Aim of the exercise: Print each line exactly, from the one with "Question the movie was meant to answer" to the very last line of the listing, and keep the pictures out.

Given records:

__________

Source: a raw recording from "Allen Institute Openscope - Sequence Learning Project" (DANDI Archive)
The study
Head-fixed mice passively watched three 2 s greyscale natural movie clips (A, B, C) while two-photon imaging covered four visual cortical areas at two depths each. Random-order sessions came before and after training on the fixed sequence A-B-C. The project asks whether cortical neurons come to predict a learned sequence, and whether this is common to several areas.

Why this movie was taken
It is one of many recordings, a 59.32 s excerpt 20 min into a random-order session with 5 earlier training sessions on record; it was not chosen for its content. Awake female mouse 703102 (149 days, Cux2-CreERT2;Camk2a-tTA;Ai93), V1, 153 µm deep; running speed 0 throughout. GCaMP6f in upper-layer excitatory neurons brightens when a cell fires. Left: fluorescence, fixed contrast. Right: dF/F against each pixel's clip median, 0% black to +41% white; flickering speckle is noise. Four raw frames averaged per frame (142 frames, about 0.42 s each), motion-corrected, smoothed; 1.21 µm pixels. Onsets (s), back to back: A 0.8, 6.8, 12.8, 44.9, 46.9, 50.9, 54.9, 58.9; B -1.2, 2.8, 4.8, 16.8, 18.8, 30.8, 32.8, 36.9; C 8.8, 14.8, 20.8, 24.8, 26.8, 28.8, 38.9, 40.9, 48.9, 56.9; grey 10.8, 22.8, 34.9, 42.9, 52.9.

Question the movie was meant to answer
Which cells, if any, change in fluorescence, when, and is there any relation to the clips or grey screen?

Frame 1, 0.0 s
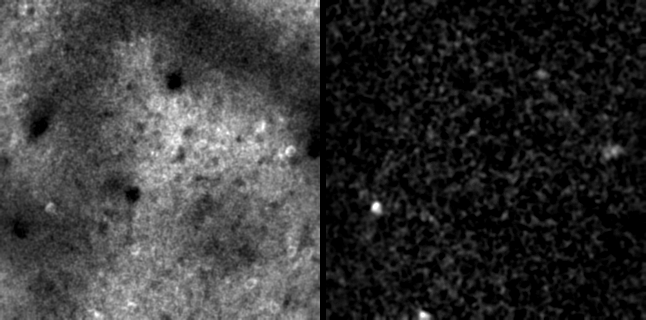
These are layer 2/3 excitatory neurons of mouse primary visual cortex, whose cytoplasmic GCaMP6f brightens when spikes let calcium in. Many somata appear as rings because the sensor is largely kept out of the nucleus, and the haze between them is neuropil, the mixed dendrites and axons of many cells. The round dark holes are probably blood vessels passing through the plane, and the broad dim band is probably the shadow of a surface vessel, so low signal there does not mean silent tissue. In V1 generally, thalamic and recurrent input drives each cell by its preferred local features, and upper-layer firing is sparse. The experiment asks whether training on A-B-C has added predictive signals; here the clips come in random order, so responses can be compared across different preceding clips.

The mouse is stationary and about 1.2 s into clip B. Most of the population sits near baseline, while two small cell-sized sources are strongly elevated: a ring-shaped soma between two vessels and a source cut by the field's edge. A bright ring near the opposite side and one other spot are weakly raised. Since calcium signals outlast spikes, these cells may have fired slightly earlier, and one frame cannot tie them to B.

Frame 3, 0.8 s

__________

Your solution:
Question the movie was meant to answer
Which cells, if any, change in fluorescence, when, and is there any relation to the clips or grey screen?

Frame 1, 0.0 s
These are layer 2/3 excitatory neurons of mouse primary visual cortex, whose cytoplasmic GCaMP6f brightens when spikes let calcium in. Many somata appear as rings because the sensor is largely kept out of the nucleus, and the haze between them is neuropil, the mixed dendrites and axons of many cells. The round dark holes are probably blood vessels passing through the plane, and the broad dim band is probably the shadow of a surface vessel, so low signal there does not mean silent tissue. In V1 generally, thalamic and recurrent input drives each cell by its preferred local features, and upper-layer firing is sparse. The experiment asks whether training on A-B-C has added predictive signals; here the clips come in random order, so responses can be compared across different preceding clips.

The mouse is stationary and about 1.2 s into clip B. Most of the population sits near baseline, while two small cell-sized sources are strongly elevated: a ring-shaped soma between two vessels and a source cut by the field's edge. A bright ring near the opposite side and one other spot are weakly raised. Since calcium signals outlast spikes, these cells may have fired slightly earlier, and one frame cannot tie them to B.

Frame 3, 0.8 s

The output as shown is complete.